Teacher Puts Together Funny Bottle Flipping Video Mocking Trends
Bottle flipping is one of those internet fads that every high schooler wanted to be a part of. Flipping a quarter-filled bottle of water and getting it to land standing up is not impressive. In fact, it’s extremely easy. But the fun part of the viral videos is watching the overreaction by large classrooms of teens. They scream and cheer as if the bottle flip is a game-winning buzzer beater from half court. I’ve had a lot of good laughs from those videos.
Sixth grade teacher Nathan Marshall eventually got burned out with his students bottle flipping in class during inappropriate times. He banned the act in his class back on December 6. But then the next day, he started creating an epic bottle flip trick video that took six months to shoot and edit. He pretty hilariously ties into other outdated trends like the Thug Life sunglasses, dabbing, and yelling “Kobe” after nailing a basket.
Marshal took the time to answer some FAQs regarding the video.

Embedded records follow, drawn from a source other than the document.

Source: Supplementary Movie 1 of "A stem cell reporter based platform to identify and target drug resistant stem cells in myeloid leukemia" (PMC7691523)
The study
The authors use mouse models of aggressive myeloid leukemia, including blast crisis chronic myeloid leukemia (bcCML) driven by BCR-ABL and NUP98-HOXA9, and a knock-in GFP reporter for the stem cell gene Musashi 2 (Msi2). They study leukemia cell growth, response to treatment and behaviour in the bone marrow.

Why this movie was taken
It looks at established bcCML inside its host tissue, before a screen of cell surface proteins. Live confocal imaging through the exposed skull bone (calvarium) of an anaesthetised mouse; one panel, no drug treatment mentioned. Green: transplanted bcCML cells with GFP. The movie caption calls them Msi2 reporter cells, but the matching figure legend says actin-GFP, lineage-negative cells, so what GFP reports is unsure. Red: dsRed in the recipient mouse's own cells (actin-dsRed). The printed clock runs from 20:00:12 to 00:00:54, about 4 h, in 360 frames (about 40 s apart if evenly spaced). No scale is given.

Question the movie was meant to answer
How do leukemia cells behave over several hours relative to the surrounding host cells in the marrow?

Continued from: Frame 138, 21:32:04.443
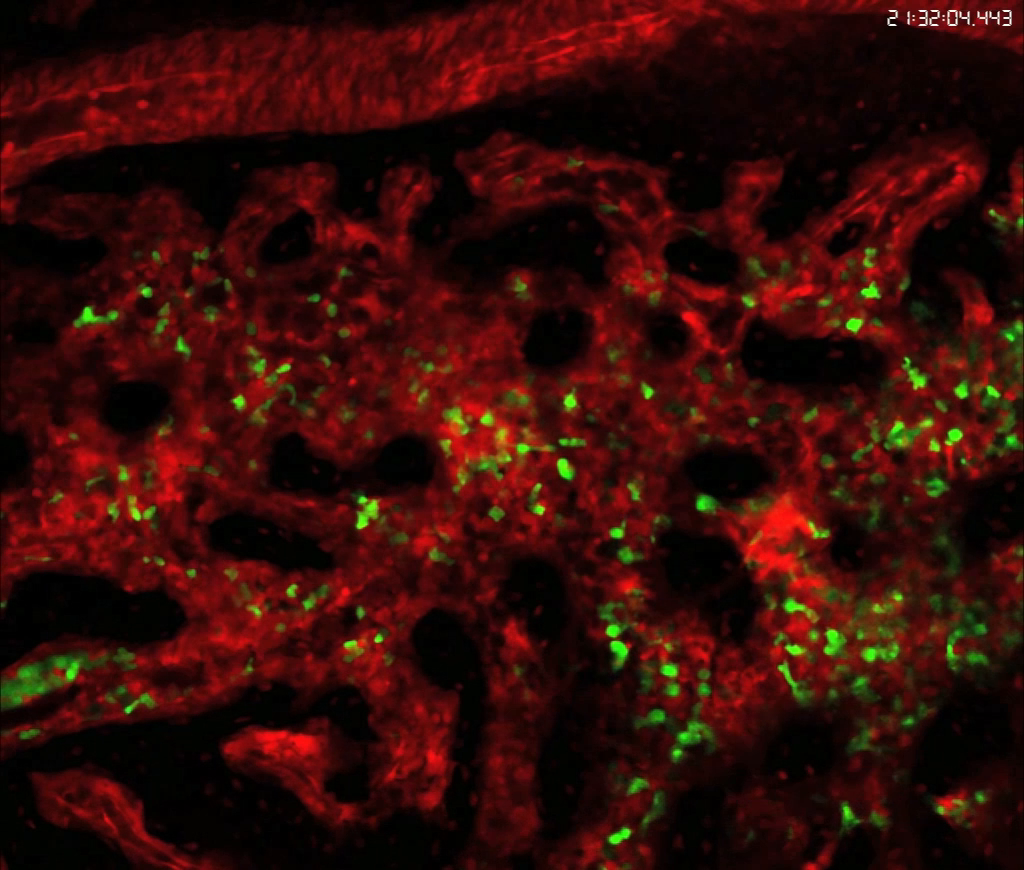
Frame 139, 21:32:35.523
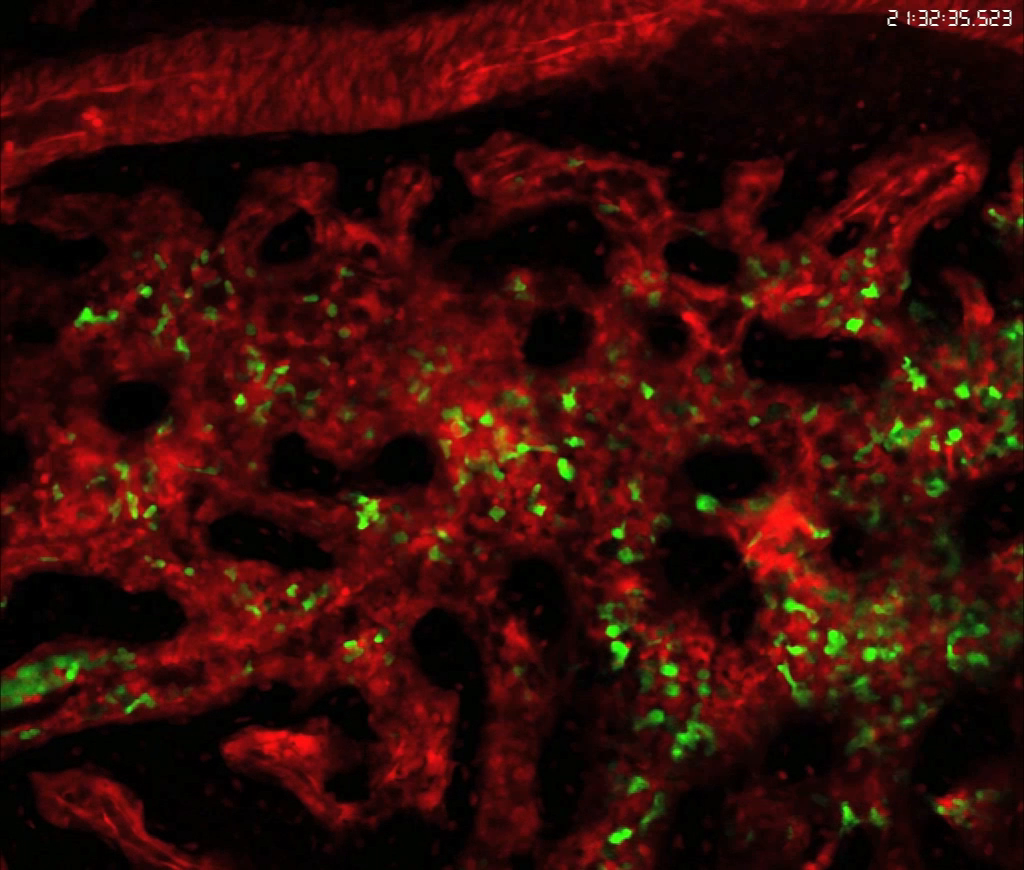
The blasts hold their places over these 31 seconds, which shows that their crawling is slow: the dense patch, the vessel-side strip and the blast hugging the small bone island keep nearly the same arrangement. Only subtle reshaping appears. In the loose group between the round bone island and the paired islands, an arched, thin blast flattens into a wavier outline while its bright neighbour becomes more pointed but stays put. This could be ordinary actin-driven flexing, although the changes are small and nearby host tissue looks softer, so a slight focal shift may contribute.

Some host cells change faster. Within the striated band, one small dsRed body disappears and a brighter pair stands out a short distance away, where only a faint body was seen before. These could be blood cells passing or briefly lodging, which modestly favours a large vessel over fibrous tissue, but one interval cannot establish flow or its direction.

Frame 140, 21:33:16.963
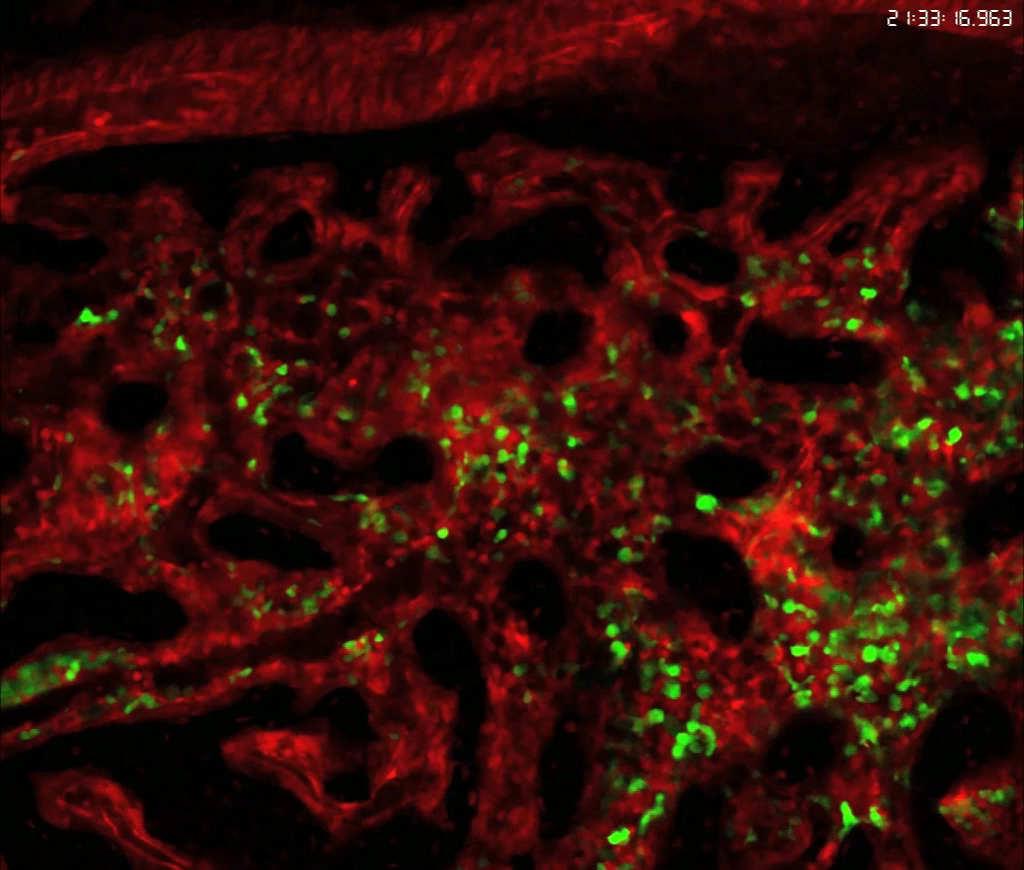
The blasts probably have not surged into the dense patch in these 41 seconds; the imaging plane has returned toward a depth where more of them lie. Many rounded blasts appear there at once, far faster than their earlier crawling, while the bone island beside the host-bright patch gains a sharper, fuller outline and the striated band's texture changes too. The leukemia is therefore layered in depth, and its blasts remain mixed with dsRed host cells.

The dark branching vessel also reopens, clearly in its lower arm and only partly in its upright one, supporting my view that much of it had been lost to focus rather than narrowing. The dimming of the dense patch that I put down partly to dispersal was probably mostly loss of focus.

Several landmarks persist: the blast hugging the small bone island, now bright and compact, and the packed vessel-side strip. The bright blast by the centre-left bone gives way to thin bodies at once, so it too has probably left the plane. At the patch's lower edge, curved blasts surround a dimmer centre, perhaps wrapping a neighbour or simply touching. New cells here are not evidence of division.

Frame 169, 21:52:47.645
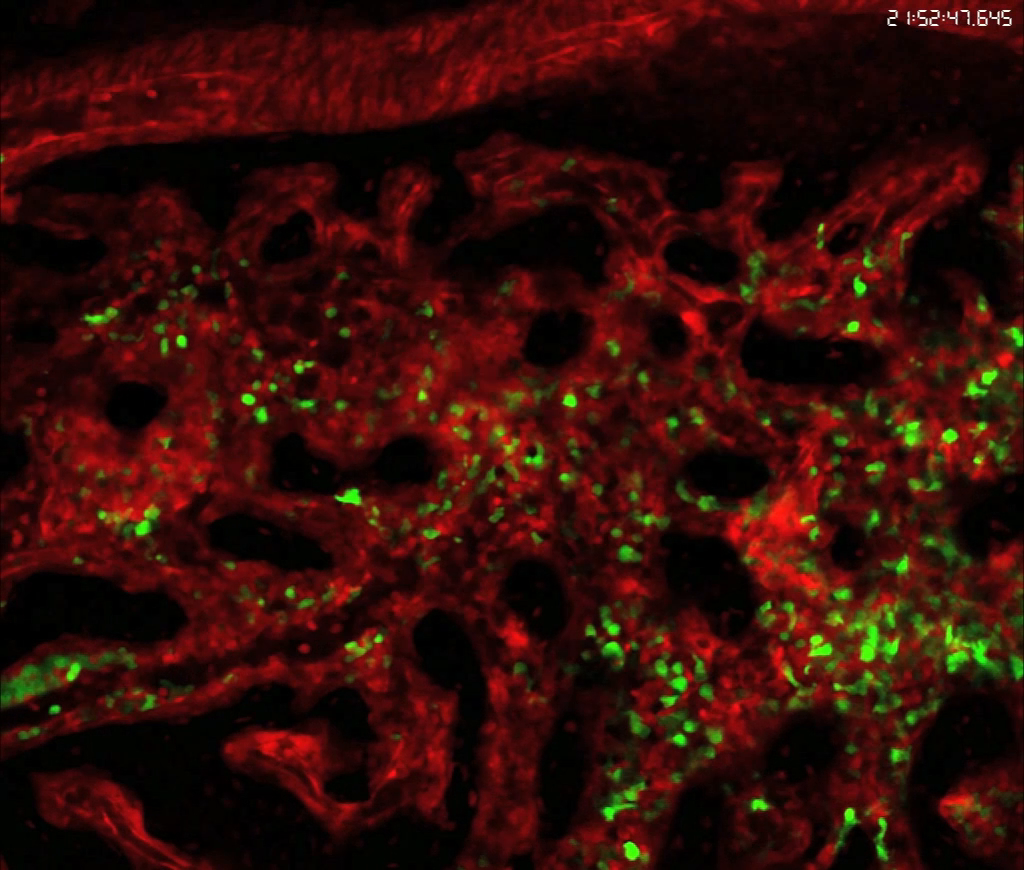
The blasts again go from compact to stretched, and because most bone outlines stay steady, crawling explains more of this than the last focal jump did. The blast hugging the small bone island flattens within about three minutes, then thins and curves into a dim crescent under the bone. This suggests actin-driven spreading along a surface, although some depth loss may add to the dimming. In the dense patch, rounded blasts become angular and bunch into upright, elongated bodies. At its lower edge, the curved group opens into separate, rounded blasts within about ten minutes, so touching neighbours now seem likelier than one cell wrapping another.

In the striated band, one flattened blast slides along the lower edge of the slit for about six minutes, and later round GFP cells appear inside the slit for a single frame each. Slow creeping against a wall and brief passage through the middle would both fit a vessel carrying leukemia cells.

The upright arm of the branching vessel fills with dsRed again, either through slow focal sinking or real narrowing. Above the patch, a bright blast keeps its place against a persistent dsRed process, as if anchored, though contact is unproven. The vessel-side strip holds. No division is evident.

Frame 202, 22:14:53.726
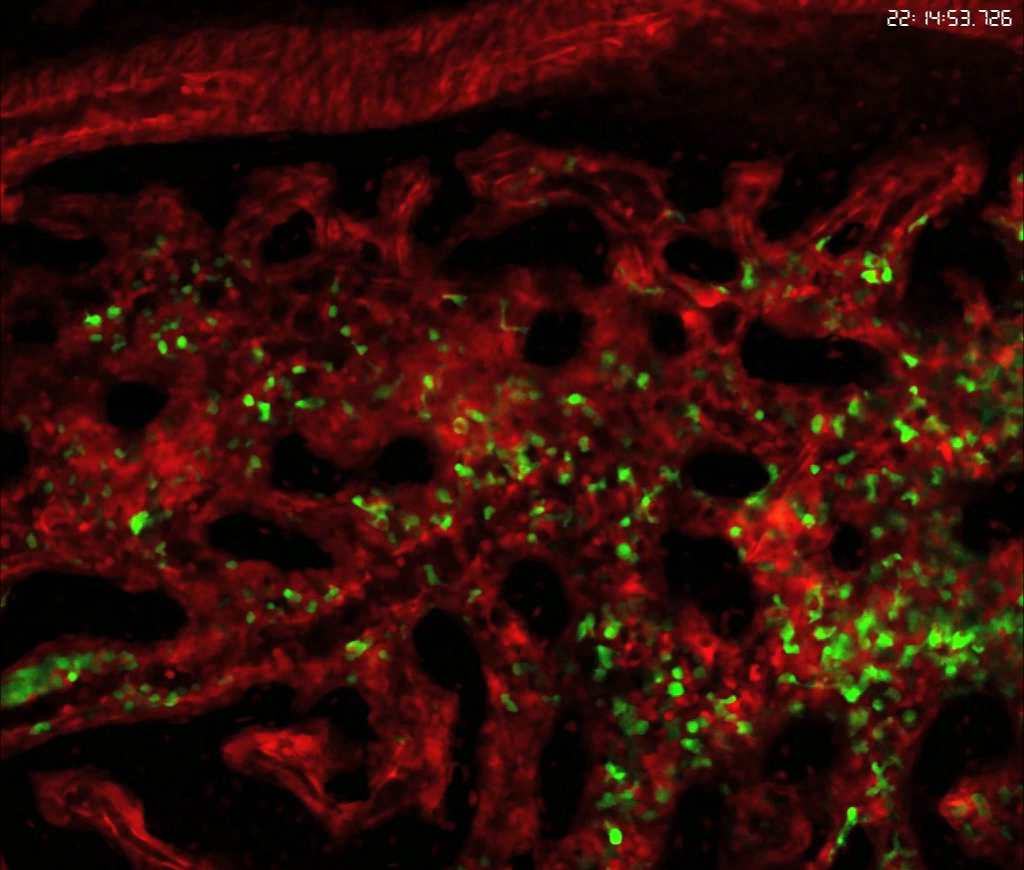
The blasts keep crawling, and even steady ones can loosen their hold. The bright blast beside the centre-left bone, which may not be the cell seen there before the focal jump, stays compact for about 15 minutes, then in the last seven gives way to thin, curved bodies a cell width or two farther along the marrow. It probably stretched and shifted, though a neighbour may have joined it.

In the gap between the lower bone islands, beneath the dense patch, one blast turns from broad to flattened, hooked, briefly looped and finally branched without leaving. This fits actin-driven probing of a confined space, and the passing loop suggests a cell can fold on itself. In the patch, blasts regroup into touching clusters that re-form within minutes.

Near the upper marrow edge, blasts gather rather than divide: beside an upright one that tilts and rounds, a faint neighbour brightens and comes alongside, and a thin blast beside the bone draws in to touch them. The crescent under the small bone island ends as a rounded body at that edge, while GFP appears along its opposite side. More GFP cells show briefly in the slit of the striated band. Blurring at the far marrow edge is probably focal. The vessel-side strip still holds.

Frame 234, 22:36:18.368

Why did you ban bottle flipping?
The grade 6 teachers really tried to meet the kids halfway on this one this year. We worked bottle flipping into our motion geometry unit in math, we used bottle flipping to develop testable questions and identify variables in science, but by November the kids still couldn’t resist the urge to flip the water bottles on their desks at the most inopportune times. Recess? Fair game.
Why didn’t you release this when it would have actually been relevant?
Because it was funnier to release it when it wasn’t. Most of the clips were filmed between Christmas break and January, so I’ve been sitting on the footage for a while. As a teacher working with students who jump on countless trends that rise and fall throughout the year, irrelevance became part of the joke.
Why didn’t you upload the students’ reactions?
Privacy protection, and because the comments section is rarely a kind place.
Where are the fidget spinners?
My grade partner made the second half of the video (which we also showed on the last day of the school). It prominently features a fidget spinner and references at least 10 other memes, but we used far too much copy written content to release it publicly.
Why did you film vertically?
I was camera flipping obvs.
I look forward to whatever trends Marshall mocks in next year’s video.